*What you have to do*.
Would you please reproduce all the entries exactly, leaving the pictures out?
[Task inputs]
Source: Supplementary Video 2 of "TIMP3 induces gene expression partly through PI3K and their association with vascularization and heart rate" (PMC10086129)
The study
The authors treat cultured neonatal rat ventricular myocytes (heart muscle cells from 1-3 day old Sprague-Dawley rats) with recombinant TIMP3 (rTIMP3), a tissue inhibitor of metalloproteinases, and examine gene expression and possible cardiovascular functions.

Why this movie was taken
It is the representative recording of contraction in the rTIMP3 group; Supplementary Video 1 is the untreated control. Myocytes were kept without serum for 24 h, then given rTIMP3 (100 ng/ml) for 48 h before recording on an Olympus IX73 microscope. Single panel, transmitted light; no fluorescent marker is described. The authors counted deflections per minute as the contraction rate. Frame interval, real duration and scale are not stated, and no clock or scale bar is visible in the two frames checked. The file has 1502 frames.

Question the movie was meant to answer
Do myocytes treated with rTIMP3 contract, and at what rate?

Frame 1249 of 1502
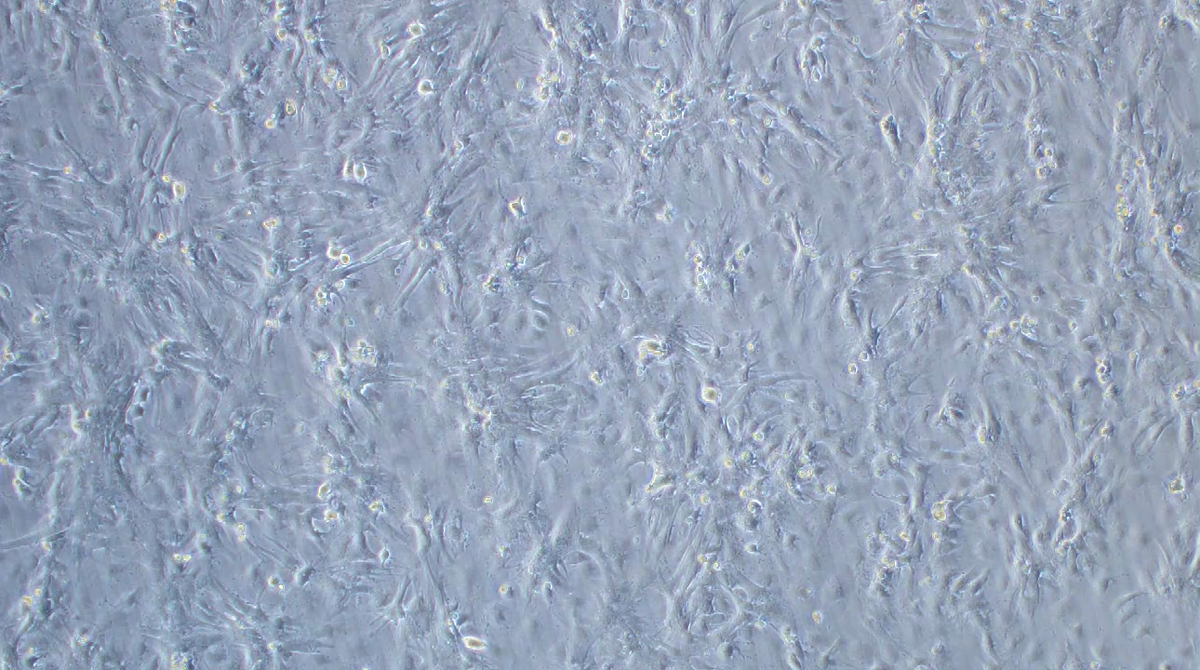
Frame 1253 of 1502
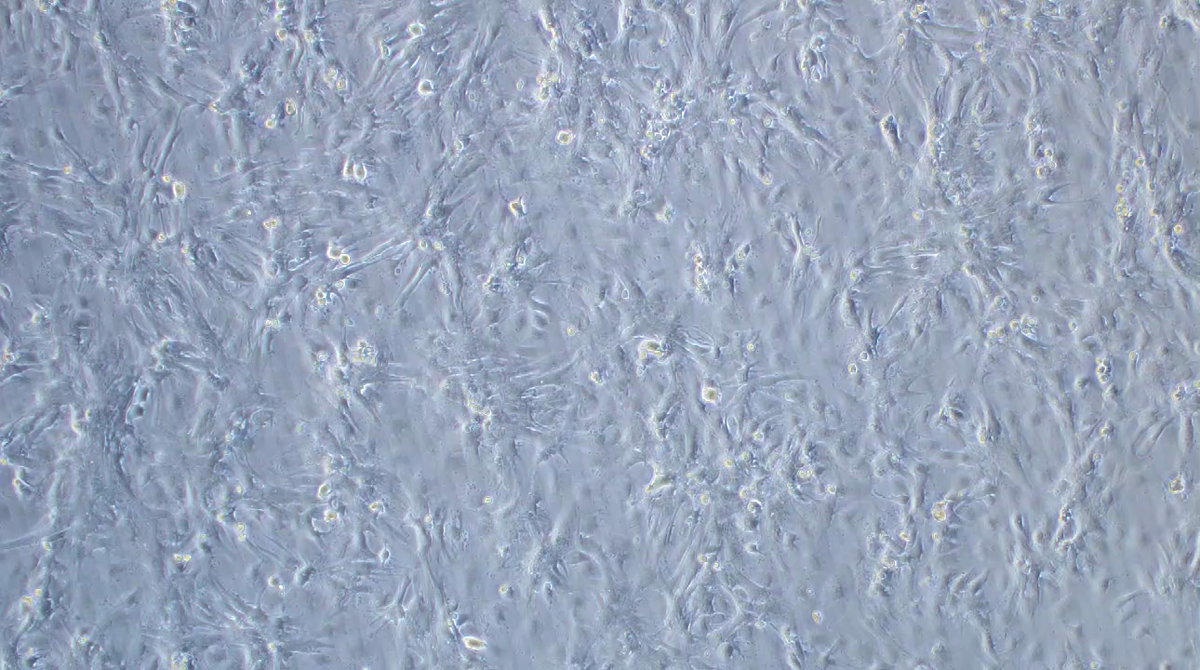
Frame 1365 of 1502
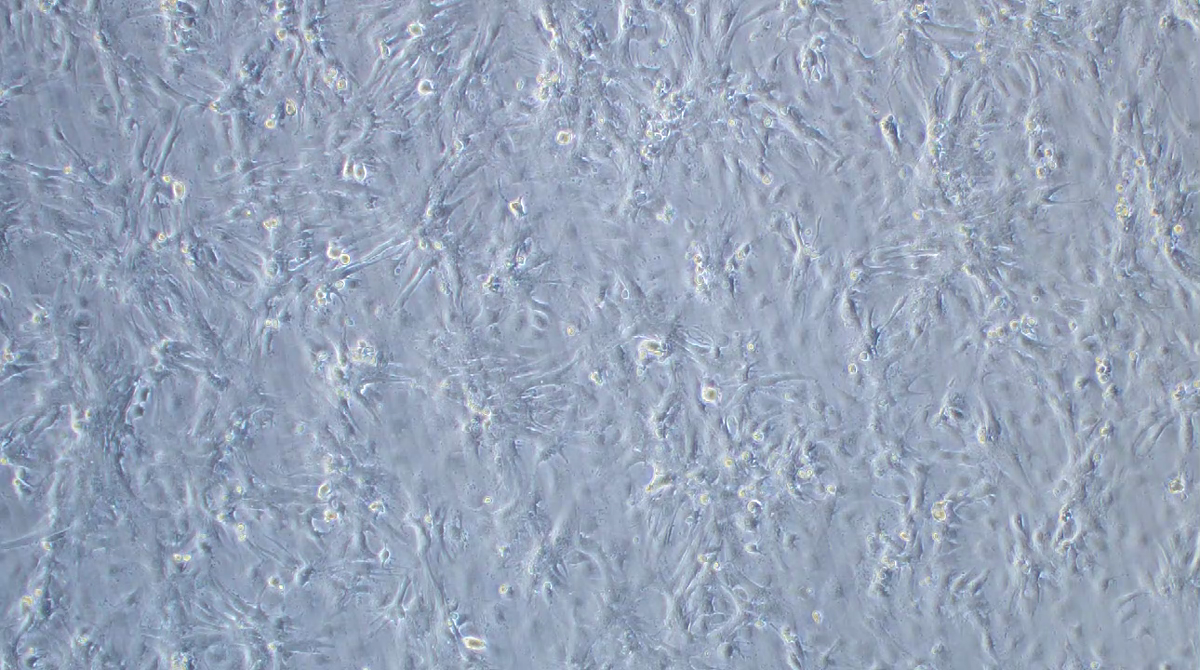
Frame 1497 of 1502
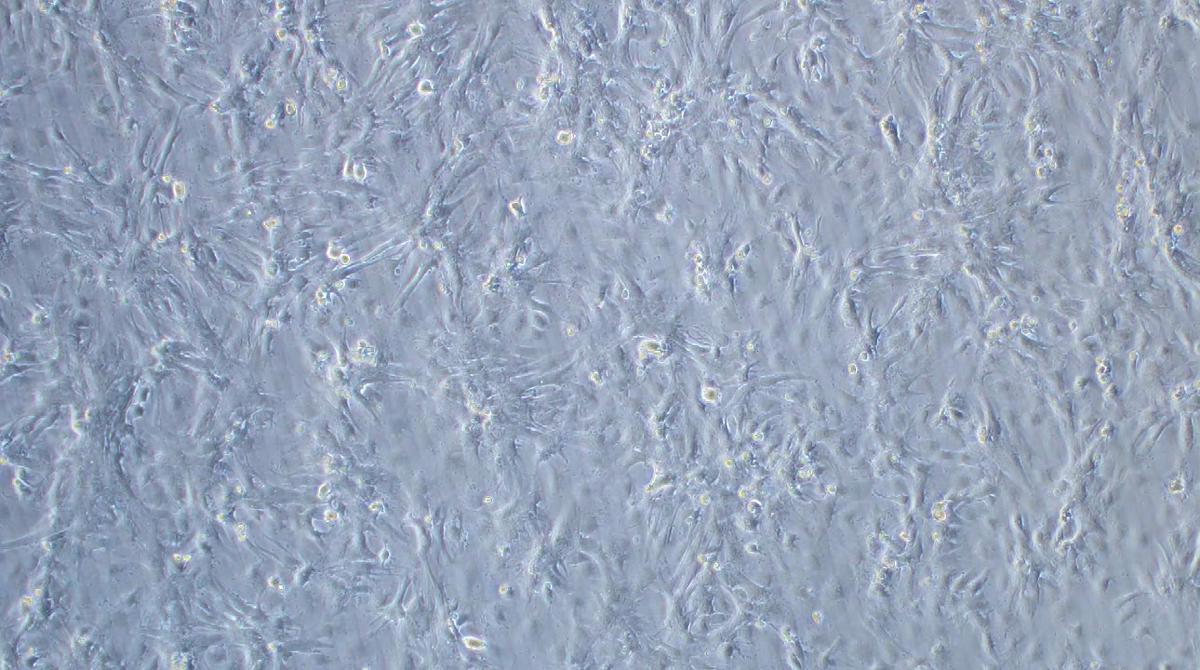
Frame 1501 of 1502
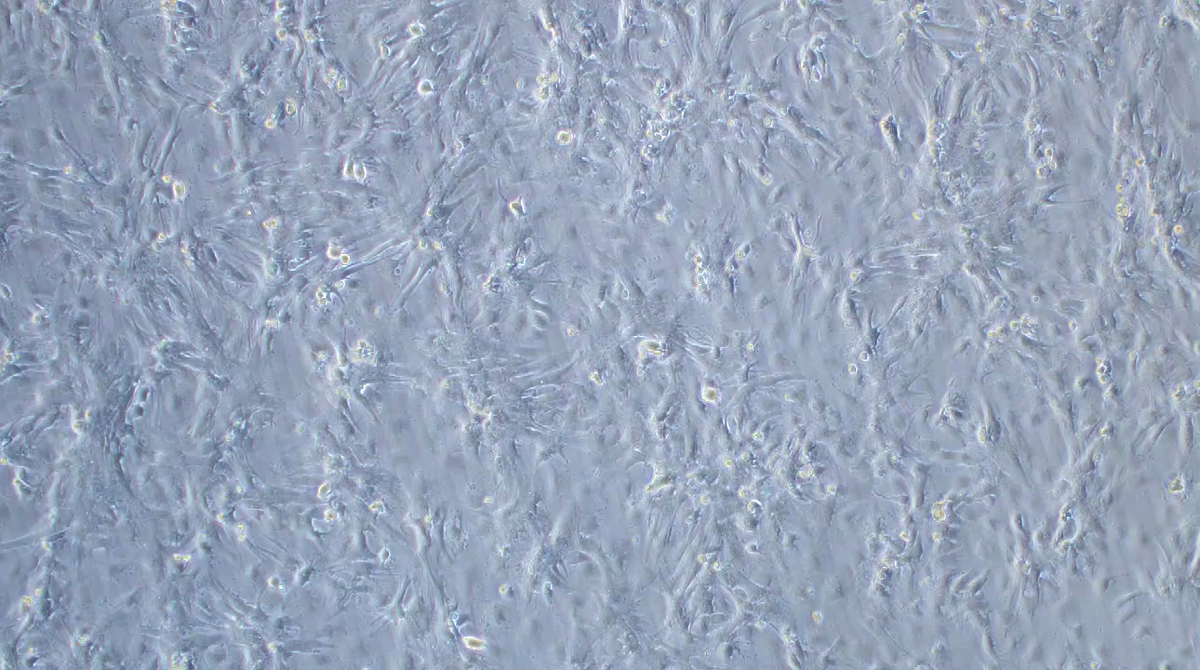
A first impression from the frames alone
A single regional beat recruits about fourteen places, several of them silent until then. The notes find this contraction once in the recording. Several participants had not contracted visibly before, so they were excitable but unpaced. The knot and strand kept their own rhythms, which places a boundary between a connected territory and the rest. A normally silent but connected patch means conduction may fail at its entrance rather than everywhere. A long-period pacemaker outside the field would look the same.

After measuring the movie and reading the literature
Scattered heart cells beat together just once
In one movie of TIMP3-treated rat heart cells, where small groups twitch on separate rhythms, the right third of the field contracted together a single time near the end, and nine to twelve patches taking part had not visibly moved before; why it happened is not known.

One event in one treated movie is all there is; cause and mechanism are untested, and its recurrence cannot be examined.

The treated culture does not beat as a sheet. Small islands contract at their own times, the most regular about every 130-210 frames, and before frame 1405 no more than 18 of 880 tiles were active together. Between about frames 1417 and 1465 the right third contracts once: 41 tiles at frame 1441, against at most 7 there before and 10-11 when each tile is shuffled in time. The excess holds at all seven thresholds tried. Seventeen tiles in nine clusters had been silent. Of 23 tiles active only in this event, 23 lie in the right third, whereas no other window had more than one unique right-side tile. Shift, focus and rigid motion are excluded. The observation is confirmed.

The interpretation is partly supported. Silent patches were able to contract and were normally not recruited: seen. The territory has a limit: seen in the new activity. That outside islands kept their rhythms rests on only 4 of 16 regular tiles; 10 were not due before the end and 2 missed a beat, while one of the 10 beat early. That activation failed at an entrance is inferred. The island near (975,225) contracts first on the right, and its seven earlier peaks recruited at most seven tiles. But other islands were as early, and the first newly active tiles lie at the top edge, so a source outside the field is at least as likely. Neighbouring onsets are not ordered, which speaks against a simple wave.

The control movie contracts as a whole 17 times, with onset spread near 1.3 frames against 11-17 in the event, and contractions half as long. One movie per group cannot separate rTIMP3 from density, non-myocyte content or dish variation. The paper plots rate only; the supplementary cell images show area in sparse cells.

The nearest work I opened shows rat monolayers close to a connectivity threshold, intermittent synchrony across fibroblasts and a source/sink account of regional activation. What remains is one unreported instance. Longer recordings with calcium imaging and stimulation near (975,225) and at the top edge would decide the trigger.

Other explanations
(1) Stage knock, focus shift, codec: against, zero shift, same sharpness, random directions, keyframe jumps at ~250-frame multiples not 1441; <0.02. (2) Chance overlap: against, at every threshold, plus newly active tiles; <0.01 for the whole, although a few rhythmic members may have been coincident. (3) Long-period pacemaker or beat entering from the top or right edge: not excluded, 0.4; earliest new tiles (885,15) 1423 and (1095,45) 1425 favour it, (825,285) 1426 and (1095,495) 1428 soon after do not separate it. (4) Passive pulling by one strong cell: against, scattered hot spots, no common direction; 0.05. (5) Stretch-triggered firing or an external touch or medium flow ~60 frames before the end: no shift seen, not otherwise testable; 0.1. (6) Near-simultaneous but unpropagated firing from a shared input: onset order shows no neighbour coherence (p=0.87), which speaks against a simple wave.

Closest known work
Nearest: PMC6438583 (opened, passages): neonatal rat monolayers with many non-conducting cells conduct through branching myocyte networks up to ~75%, with isolated clusters and modelled unidirectional block. Same: near-threshold connectivity. Differs: paced optical mapping. PMC3123623 (opened, passages): myocytes bridged by fibroblasts conduct about ten times more slowly and sometimes lose and regain synchrony. Same: intermittent coupling; differs: two small chip networks. PMC4452796 (opened, passages): quiescent and spontaneous cells in rat monolayers, tendency to lower Cx43 with more activation sites, source/sink argument; differs: substrate study. PMC4710702 (opening only). What is left as new: one unplotted instance, in a treated culture, of a bounded region with silent patches captured once. One query found no paper on TIMP3 and beat synchrony.

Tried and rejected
Against my reading: no neighbour coherence of onsets (p=0.87), with only a weak linear gradient (R2=0.32, p=0.02, 23 tiles), so no wave is claimed. The onset spread (11-17 frames v median 1.1-1.3 in control) is partly slower contraction (FWHM 27 v 12 frames). My earlier statement that (735,495) and (765,615) show no reset is withdrawn: their last beats, 1387 and 1417, precede the event and their next were not due. Two due beats missed and one early beat outside. Middle-field islands coincide more than shuffled before the event (12 tiles at 829, p<0.01), so they are not wholly independent. Template projection misled for left clusters. The event is hard to see in raw frames. Positive control: the same measure finds 17 control beats. Artefact tests rejected.
[/Task inputs]
*Written solution*.
Source: Supplementary Video 2 of "TIMP3 induces gene expression partly through PI3K and their association with vascularization and heart rate" (PMC10086129)
The study
The authors treat cultured neonatal rat ventricular myocytes (heart muscle cells from 1-3 day old Sprague-Dawley rats) with recombinant TIMP3 (rTIMP3), a tissue inhibitor of metalloproteinases, and examine gene expression and possible cardiovascular functions.

Why this movie was taken
It is the representative recording of contraction in the rTIMP3 group; Supplementary Video 1 is the untreated control. Myocytes were kept without serum for 24 h, then given rTIMP3 (100 ng/ml) for 48 h before recording on an Olympus IX73 microscope. Single panel, transmitted light; no fluorescent marker is described. The authors counted deflections per minute as the contraction rate. Frame interval, real duration and scale are not stated, and no clock or scale bar is visible in the two frames checked. The file has 1502 frames.

Question the movie was meant to answer
Do myocytes treated with rTIMP3 contract, and at what rate?

Frame 1249 of 1502
Frame 1253 of 1502
Frame 1365 of 1502
Frame 1497 of 1502
Frame 1501 of 1502
A first impression from the frames alone
A single regional beat recruits about fourteen places, several of them silent until then. The notes find this contraction once in the recording. Several participants had not contracted visibly before, so they were excitable but unpaced. The knot and strand kept their own rhythms, which places a boundary between a connected territory and the rest. A normally silent but connected patch means conduction may fail at its entrance rather than everywhere. A long-period pacemaker outside the field would look the same.

After measuring the movie and reading the literature
Scattered heart cells beat together just once
In one movie of TIMP3-treated rat heart cells, where small groups twitch on separate rhythms, the right third of the field contracted together a single time near the end, and nine to twelve patches taking part had not visibly moved before; why it happened is not known.

One event in one treated movie is all there is; cause and mechanism are untested, and its recurrence cannot be examined.

The treated culture does not beat as a sheet. Small islands contract at their own times, the most regular about every 130-210 frames, and before frame 1405 no more than 18 of 880 tiles were active together. Between about frames 1417 and 1465 the right third contracts once: 41 tiles at frame 1441, against at most 7 there before and 10-11 when each tile is shuffled in time. The excess holds at all seven thresholds tried. Seventeen tiles in nine clusters had been silent. Of 23 tiles active only in this event, 23 lie in the right third, whereas no other window had more than one unique right-side tile. Shift, focus and rigid motion are excluded. The observation is confirmed.

The interpretation is partly supported. Silent patches were able to contract and were normally not recruited: seen. The territory has a limit: seen in the new activity. That outside islands kept their rhythms rests on only 4 of 16 regular tiles; 10 were not due before the end and 2 missed a beat, while one of the 10 beat early. That activation failed at an entrance is inferred. The island near (975,225) contracts first on the right, and its seven earlier peaks recruited at most seven tiles. But other islands were as early, and the first newly active tiles lie at the top edge, so a source outside the field is at least as likely. Neighbouring onsets are not ordered, which speaks against a simple wave.

The control movie contracts as a whole 17 times, with onset spread near 1.3 frames against 11-17 in the event, and contractions half as long. One movie per group cannot separate rTIMP3 from density, non-myocyte content or dish variation. The paper plots rate only; the supplementary cell images show area in sparse cells.

The nearest work I opened shows rat monolayers close to a connectivity threshold, intermittent synchrony across fibroblasts and a source/sink account of regional activation. What remains is one unreported instance. Longer recordings with calcium imaging and stimulation near (975,225) and at the top edge would decide the trigger.

Other explanations
(1) Stage knock, focus shift, codec: against, zero shift, same sharpness, random directions, keyframe jumps at ~250-frame multiples not 1441; <0.02. (2) Chance overlap: against, at every threshold, plus newly active tiles; <0.01 for the whole, although a few rhythmic members may have been coincident. (3) Long-period pacemaker or beat entering from the top or right edge: not excluded, 0.4; earliest new tiles (885,15) 1423 and (1095,45) 1425 favour it, (825,285) 1426 and (1095,495) 1428 soon after do not separate it. (4) Passive pulling by one strong cell: against, scattered hot spots, no common direction; 0.05. (5) Stretch-triggered firing or an external touch or medium flow ~60 frames before the end: no shift seen, not otherwise testable; 0.1. (6) Near-simultaneous but unpropagated firing from a shared input: onset order shows no neighbour coherence (p=0.87), which speaks against a simple wave.

Closest known work
Nearest: PMC6438583 (opened, passages): neonatal rat monolayers with many non-conducting cells conduct through branching myocyte networks up to ~75%, with isolated clusters and modelled unidirectional block. Same: near-threshold connectivity. Differs: paced optical mapping. PMC3123623 (opened, passages): myocytes bridged by fibroblasts conduct about ten times more slowly and sometimes lose and regain synchrony. Same: intermittent coupling; differs: two small chip networks. PMC4452796 (opened, passages): quiescent and spontaneous cells in rat monolayers, tendency to lower Cx43 with more activation sites, source/sink argument; differs: substrate study. PMC4710702 (opening only). What is left as new: one unplotted instance, in a treated culture, of a bounded region with silent patches captured once. One query found no paper on TIMP3 and beat synchrony.

Tried and rejected
Against my reading: no neighbour coherence of onsets (p=0.87), with only a weak linear gradient (R2=0.32, p=0.02, 23 tiles), so no wave is claimed. The onset spread (11-17 frames v median 1.1-1.3 in control) is partly slower contraction (FWHM 27 v 12 frames). My earlier statement that (735,495) and (765,615) show no reset is withdrawn: their last beats, 1387 and 1417, precede the event and their next were not due. Two due beats missed and one early beat outside. Middle-field islands coincide more than shuffled before the event (12 tiles at 829, p<0.01), so they are not wholly independent. Template projection misled for left clusters. The event is hard to see in raw frames. Positive control: the same measure finds 17 control beats. Artefact tests rejected.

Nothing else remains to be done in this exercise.